Side information is being used extensively to improve the effectiveness of sequential recommendation models. It is said to help capture the transition patterns among items. Most previous work on sequential recommendation that uses side information models item IDs and side information separately. This can only model part of relations between items and their side information. Moreover, in real-world systems, not all values of item feature fields are available. This hurts the performance of models that rely on side information. Existing methods tend to neglect the context of missing item feature fields, and fill them with generic or special values, e.g., unknown, which might lead to sub-optimal performance. To address the limitation of sequential recommenders with side information, we define a way to fuse side information and alleviate the problem of missing side information by proposing a unified task, namely the missing information imputation (MII), which randomly masks some feature fields in a given sequence of items, including item IDs, and then forces a predictive model to recover them.
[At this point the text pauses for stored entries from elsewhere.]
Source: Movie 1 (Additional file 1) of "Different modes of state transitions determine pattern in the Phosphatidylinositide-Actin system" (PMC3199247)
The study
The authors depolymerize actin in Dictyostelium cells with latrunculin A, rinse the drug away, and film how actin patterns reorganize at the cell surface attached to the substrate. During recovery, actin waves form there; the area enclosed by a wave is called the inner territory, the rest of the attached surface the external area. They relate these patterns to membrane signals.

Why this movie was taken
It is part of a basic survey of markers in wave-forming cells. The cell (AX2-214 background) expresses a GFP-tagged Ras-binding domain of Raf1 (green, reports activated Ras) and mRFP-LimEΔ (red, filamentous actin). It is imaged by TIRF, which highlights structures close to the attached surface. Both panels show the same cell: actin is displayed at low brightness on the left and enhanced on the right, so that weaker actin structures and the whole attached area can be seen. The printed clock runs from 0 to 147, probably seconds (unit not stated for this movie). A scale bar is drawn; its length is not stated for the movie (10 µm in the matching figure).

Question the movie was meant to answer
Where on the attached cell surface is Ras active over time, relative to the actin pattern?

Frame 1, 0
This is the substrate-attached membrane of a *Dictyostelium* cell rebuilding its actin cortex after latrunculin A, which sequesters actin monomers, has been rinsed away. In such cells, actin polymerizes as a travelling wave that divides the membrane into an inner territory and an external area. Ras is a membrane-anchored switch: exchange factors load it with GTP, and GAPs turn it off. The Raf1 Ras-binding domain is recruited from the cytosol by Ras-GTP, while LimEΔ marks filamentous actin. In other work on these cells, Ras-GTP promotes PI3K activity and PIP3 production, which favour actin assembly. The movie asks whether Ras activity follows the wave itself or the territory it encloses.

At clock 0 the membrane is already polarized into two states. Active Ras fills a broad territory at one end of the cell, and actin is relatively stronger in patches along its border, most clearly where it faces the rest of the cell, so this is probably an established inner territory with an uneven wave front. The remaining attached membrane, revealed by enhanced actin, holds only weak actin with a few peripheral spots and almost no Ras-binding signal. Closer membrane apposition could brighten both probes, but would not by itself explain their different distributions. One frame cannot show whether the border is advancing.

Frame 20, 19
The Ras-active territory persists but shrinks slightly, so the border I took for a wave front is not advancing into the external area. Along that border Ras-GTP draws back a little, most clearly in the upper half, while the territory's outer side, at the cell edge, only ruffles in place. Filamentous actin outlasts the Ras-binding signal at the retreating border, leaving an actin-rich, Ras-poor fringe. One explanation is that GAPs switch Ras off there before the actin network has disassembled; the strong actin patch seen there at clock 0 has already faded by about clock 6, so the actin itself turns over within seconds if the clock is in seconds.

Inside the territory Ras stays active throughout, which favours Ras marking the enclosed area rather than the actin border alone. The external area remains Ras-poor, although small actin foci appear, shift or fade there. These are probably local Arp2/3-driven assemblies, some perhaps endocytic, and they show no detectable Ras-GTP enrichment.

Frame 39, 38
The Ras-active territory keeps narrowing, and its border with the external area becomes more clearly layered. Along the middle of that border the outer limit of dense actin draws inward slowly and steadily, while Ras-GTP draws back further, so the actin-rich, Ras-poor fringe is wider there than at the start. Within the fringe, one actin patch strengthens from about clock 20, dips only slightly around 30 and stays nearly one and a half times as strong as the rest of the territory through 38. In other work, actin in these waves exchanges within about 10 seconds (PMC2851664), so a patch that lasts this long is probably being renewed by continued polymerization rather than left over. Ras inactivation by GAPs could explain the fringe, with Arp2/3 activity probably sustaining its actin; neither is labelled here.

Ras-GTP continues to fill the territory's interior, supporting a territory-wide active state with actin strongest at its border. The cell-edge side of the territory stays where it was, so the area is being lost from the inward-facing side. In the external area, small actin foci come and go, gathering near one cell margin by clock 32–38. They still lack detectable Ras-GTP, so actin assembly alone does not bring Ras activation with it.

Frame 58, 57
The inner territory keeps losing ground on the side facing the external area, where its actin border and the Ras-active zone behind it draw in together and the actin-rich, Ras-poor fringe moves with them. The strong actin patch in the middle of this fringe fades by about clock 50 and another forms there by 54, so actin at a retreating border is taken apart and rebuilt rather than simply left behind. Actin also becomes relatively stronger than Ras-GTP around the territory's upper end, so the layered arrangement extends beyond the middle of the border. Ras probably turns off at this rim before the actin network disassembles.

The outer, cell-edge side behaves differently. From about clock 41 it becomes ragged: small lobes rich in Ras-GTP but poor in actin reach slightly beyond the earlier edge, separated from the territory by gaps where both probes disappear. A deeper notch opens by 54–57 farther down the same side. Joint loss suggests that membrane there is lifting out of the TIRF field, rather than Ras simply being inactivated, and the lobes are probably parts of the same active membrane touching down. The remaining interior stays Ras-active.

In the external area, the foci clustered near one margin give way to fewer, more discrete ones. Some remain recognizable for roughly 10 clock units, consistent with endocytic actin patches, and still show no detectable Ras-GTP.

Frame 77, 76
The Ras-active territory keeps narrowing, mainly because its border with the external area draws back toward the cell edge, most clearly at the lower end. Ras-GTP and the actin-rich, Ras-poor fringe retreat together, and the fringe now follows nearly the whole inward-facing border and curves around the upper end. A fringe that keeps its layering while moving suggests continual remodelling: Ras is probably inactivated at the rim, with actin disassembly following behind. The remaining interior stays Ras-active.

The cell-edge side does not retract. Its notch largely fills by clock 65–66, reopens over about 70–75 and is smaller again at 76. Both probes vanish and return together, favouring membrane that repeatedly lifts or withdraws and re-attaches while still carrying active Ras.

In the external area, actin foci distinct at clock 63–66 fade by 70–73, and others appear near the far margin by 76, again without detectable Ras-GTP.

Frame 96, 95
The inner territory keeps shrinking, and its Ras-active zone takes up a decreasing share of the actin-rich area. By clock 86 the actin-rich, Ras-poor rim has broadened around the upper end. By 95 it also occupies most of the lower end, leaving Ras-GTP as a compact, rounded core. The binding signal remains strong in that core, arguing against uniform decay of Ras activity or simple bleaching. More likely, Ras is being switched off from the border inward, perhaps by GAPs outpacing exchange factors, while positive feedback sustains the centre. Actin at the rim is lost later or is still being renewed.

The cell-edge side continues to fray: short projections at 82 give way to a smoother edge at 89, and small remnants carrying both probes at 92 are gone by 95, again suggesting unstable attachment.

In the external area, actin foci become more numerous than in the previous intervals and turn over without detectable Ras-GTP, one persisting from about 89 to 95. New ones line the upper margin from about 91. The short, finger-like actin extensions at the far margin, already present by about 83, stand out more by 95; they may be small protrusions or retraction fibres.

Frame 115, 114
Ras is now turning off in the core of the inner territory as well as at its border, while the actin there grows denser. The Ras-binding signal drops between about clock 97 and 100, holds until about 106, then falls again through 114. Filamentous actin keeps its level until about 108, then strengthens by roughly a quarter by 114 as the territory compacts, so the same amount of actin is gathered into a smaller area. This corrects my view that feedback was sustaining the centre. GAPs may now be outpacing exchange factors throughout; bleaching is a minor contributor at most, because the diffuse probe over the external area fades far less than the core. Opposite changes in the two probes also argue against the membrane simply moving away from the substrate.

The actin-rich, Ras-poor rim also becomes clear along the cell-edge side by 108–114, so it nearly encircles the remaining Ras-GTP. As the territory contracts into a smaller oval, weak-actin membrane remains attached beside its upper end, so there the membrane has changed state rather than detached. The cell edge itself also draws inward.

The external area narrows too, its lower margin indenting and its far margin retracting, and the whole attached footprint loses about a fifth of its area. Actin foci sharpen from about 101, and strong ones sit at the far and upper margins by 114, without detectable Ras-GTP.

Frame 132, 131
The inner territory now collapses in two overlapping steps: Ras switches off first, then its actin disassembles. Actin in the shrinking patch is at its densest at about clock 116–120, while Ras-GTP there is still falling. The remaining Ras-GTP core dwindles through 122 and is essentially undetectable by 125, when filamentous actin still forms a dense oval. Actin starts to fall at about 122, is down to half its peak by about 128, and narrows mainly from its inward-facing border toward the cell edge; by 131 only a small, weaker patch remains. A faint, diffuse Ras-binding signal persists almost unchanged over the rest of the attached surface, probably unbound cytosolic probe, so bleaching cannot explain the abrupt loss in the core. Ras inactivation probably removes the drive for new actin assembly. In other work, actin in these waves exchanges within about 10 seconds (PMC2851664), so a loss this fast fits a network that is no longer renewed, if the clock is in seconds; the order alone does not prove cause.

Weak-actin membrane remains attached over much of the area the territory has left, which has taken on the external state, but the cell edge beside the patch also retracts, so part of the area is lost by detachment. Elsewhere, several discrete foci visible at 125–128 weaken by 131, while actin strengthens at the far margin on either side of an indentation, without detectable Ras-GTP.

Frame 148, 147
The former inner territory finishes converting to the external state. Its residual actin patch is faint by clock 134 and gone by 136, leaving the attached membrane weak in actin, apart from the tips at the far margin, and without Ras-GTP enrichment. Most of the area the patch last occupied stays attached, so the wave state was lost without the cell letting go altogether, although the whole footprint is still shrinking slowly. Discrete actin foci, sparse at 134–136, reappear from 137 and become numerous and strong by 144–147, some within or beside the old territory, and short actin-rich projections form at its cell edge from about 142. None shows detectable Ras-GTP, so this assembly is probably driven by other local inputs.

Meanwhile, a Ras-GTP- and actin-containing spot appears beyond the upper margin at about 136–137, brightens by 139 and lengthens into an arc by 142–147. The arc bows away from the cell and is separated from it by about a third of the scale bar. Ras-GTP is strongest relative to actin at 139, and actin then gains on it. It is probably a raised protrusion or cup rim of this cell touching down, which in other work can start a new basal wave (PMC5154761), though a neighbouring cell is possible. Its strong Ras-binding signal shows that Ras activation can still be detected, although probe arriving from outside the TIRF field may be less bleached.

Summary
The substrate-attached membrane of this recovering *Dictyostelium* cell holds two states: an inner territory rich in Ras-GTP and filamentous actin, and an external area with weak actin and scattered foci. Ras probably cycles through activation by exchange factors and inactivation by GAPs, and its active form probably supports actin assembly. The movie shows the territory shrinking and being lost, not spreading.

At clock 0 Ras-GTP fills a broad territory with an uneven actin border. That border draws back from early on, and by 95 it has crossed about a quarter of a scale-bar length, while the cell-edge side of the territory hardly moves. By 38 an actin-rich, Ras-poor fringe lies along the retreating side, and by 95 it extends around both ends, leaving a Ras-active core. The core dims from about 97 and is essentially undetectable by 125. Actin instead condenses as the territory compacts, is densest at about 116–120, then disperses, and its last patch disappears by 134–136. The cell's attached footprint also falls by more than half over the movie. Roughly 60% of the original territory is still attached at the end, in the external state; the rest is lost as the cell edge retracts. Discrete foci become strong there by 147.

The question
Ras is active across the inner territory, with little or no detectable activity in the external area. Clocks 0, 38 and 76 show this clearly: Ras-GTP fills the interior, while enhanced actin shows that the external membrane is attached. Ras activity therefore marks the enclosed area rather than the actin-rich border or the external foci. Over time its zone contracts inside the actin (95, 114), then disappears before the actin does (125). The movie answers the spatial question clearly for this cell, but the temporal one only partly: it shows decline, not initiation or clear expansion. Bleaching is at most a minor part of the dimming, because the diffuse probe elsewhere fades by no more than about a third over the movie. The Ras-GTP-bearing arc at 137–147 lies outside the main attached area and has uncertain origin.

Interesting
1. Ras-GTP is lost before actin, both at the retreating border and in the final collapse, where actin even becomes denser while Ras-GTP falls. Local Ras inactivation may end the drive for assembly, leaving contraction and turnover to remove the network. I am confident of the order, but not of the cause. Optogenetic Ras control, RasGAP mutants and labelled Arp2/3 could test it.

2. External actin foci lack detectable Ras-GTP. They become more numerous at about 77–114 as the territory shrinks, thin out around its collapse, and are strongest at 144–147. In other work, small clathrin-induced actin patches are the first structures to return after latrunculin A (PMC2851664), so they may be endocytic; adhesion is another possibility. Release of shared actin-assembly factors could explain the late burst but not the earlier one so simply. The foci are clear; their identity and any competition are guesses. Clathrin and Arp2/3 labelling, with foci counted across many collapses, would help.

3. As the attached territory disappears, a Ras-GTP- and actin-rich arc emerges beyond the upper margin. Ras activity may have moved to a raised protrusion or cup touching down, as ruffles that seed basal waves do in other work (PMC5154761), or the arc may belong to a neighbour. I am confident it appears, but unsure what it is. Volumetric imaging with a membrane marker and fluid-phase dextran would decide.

By considering the next item as a missing feature field, sequential recommendation can be formulated as a special case of MII. We propose a sequential recommendation model, called missing information imputation recommender (MIIR), that builds on the idea of MII and simultaneously imputes missing item feature values and predicts the next item. We devise a dense fusion self-attention (DFSA) for MIIR to capture all pairwise relations between items and their side information. Empirical studies on three benchmark datasets demonstrate that MIIR, supervised by MII, achieves a significantly better sequential recommendation performance than state-of-the-art baselines.